» **What is needed**
Up to and including the line with "Why this movie was taken", return every line from the start of the entries below exactly.

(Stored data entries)

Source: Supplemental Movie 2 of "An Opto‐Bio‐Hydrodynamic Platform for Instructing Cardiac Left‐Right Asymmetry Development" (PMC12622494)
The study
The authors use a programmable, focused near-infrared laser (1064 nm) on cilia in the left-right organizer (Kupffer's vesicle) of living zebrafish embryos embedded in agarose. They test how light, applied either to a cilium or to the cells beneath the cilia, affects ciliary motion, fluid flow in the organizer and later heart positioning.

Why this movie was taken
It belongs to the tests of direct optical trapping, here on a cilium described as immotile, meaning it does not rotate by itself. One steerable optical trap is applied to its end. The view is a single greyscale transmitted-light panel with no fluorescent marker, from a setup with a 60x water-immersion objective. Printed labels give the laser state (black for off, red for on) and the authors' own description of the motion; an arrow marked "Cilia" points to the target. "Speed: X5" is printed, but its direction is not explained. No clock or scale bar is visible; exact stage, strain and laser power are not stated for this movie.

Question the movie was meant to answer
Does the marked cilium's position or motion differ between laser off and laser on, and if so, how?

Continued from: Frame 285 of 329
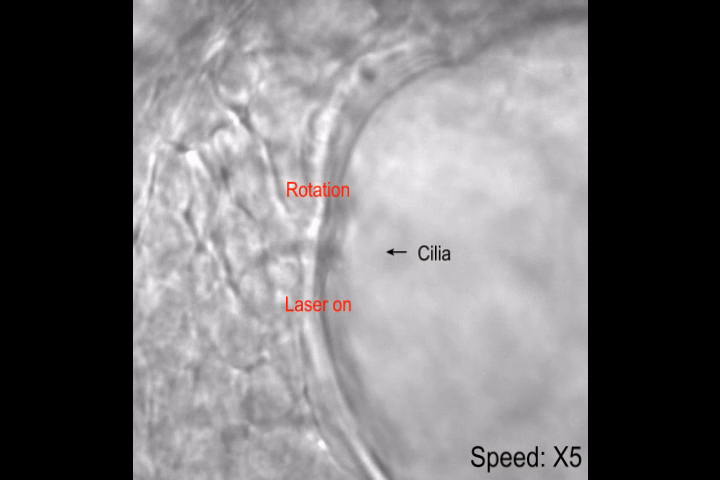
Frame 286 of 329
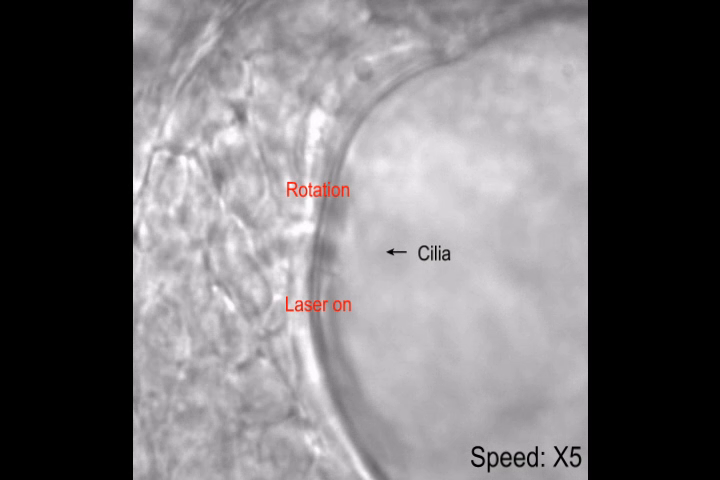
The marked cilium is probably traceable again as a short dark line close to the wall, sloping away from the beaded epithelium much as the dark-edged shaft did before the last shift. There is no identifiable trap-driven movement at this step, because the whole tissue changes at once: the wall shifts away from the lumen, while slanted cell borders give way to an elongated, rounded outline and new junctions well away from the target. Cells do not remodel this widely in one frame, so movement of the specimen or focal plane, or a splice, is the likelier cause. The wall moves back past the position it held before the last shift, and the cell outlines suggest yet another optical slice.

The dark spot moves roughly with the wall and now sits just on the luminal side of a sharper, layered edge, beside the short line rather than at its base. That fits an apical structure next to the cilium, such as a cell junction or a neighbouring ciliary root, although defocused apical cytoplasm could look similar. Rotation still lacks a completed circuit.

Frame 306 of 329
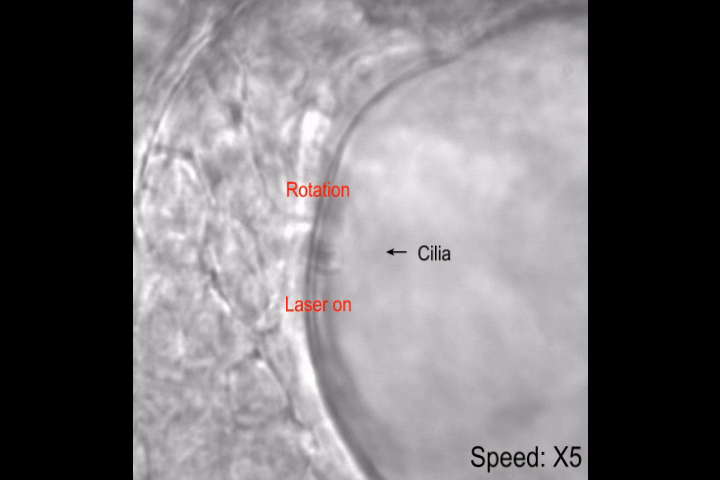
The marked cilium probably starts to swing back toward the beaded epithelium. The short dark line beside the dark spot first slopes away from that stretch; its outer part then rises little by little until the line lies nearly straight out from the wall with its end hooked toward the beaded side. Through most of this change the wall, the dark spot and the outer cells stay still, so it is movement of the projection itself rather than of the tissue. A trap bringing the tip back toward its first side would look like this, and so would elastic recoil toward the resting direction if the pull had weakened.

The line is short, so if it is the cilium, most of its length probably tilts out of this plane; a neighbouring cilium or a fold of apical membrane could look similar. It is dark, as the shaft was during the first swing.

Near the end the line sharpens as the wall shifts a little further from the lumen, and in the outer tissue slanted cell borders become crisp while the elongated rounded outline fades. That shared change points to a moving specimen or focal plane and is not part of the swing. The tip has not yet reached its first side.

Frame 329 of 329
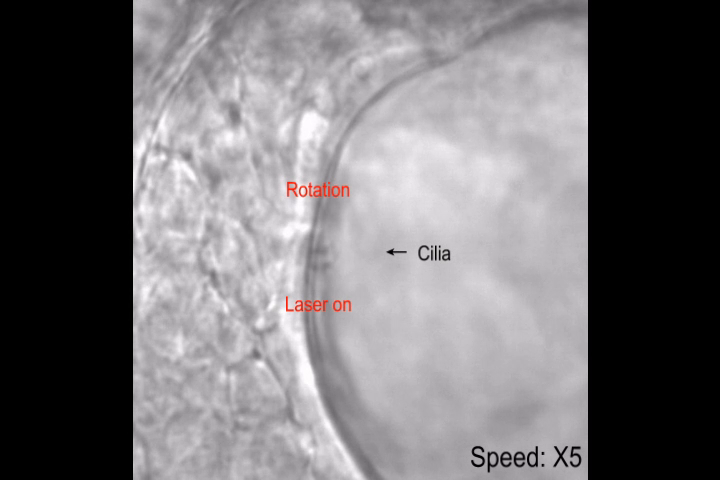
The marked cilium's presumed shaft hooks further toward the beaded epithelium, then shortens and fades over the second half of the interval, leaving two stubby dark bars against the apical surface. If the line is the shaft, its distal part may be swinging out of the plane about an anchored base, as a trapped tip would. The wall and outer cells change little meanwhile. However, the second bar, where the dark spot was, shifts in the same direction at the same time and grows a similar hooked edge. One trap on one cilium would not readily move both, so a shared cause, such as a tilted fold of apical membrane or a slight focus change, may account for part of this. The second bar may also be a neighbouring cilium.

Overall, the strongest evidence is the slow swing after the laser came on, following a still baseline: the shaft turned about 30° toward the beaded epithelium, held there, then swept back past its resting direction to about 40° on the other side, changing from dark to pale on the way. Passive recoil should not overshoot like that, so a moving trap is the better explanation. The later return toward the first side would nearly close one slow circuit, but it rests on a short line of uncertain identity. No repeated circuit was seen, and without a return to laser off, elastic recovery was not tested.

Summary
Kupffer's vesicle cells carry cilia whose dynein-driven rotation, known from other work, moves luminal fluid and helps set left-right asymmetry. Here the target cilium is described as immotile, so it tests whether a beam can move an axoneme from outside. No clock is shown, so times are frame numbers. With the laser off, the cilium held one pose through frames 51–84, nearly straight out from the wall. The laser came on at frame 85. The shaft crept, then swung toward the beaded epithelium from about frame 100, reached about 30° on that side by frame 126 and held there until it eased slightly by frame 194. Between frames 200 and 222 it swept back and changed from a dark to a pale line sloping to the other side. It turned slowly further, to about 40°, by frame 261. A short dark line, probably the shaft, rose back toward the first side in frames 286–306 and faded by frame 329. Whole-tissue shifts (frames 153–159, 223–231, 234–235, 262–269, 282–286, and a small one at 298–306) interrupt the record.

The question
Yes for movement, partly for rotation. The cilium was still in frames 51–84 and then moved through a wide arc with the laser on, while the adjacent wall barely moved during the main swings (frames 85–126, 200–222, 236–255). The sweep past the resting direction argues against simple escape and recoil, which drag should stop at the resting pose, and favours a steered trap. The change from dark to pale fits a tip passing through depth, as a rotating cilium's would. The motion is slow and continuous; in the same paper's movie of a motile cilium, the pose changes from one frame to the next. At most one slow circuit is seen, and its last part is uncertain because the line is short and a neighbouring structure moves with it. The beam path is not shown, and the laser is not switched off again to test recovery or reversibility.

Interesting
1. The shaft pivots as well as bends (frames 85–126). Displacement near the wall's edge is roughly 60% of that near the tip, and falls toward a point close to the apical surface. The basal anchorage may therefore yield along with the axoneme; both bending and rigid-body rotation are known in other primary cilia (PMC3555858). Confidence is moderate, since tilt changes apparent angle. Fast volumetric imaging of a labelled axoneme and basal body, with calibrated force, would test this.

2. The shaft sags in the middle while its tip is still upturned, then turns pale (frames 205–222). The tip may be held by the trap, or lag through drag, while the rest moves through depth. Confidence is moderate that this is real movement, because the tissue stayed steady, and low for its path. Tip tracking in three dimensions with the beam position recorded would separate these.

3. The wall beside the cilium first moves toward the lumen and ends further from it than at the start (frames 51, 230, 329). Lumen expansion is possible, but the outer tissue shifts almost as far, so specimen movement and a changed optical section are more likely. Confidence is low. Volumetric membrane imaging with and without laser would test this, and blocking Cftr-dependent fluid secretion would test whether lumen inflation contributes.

» **Result of this exercise**
Source: Supplemental Movie 2 of "An Opto‐Bio‐Hydrodynamic Platform for Instructing Cardiac Left‐Right Asymmetry Development" (PMC12622494)
The study
The authors use a programmable, focused near-infrared laser (1064 nm) on cilia in the left-right organizer (Kupffer's vesicle) of living zebrafish embryos embedded in agarose. They test how light, applied either to a cilium or to the cells beneath the cilia, affects ciliary motion, fluid flow in the organizer and later heart positioning.

Why this movie was taken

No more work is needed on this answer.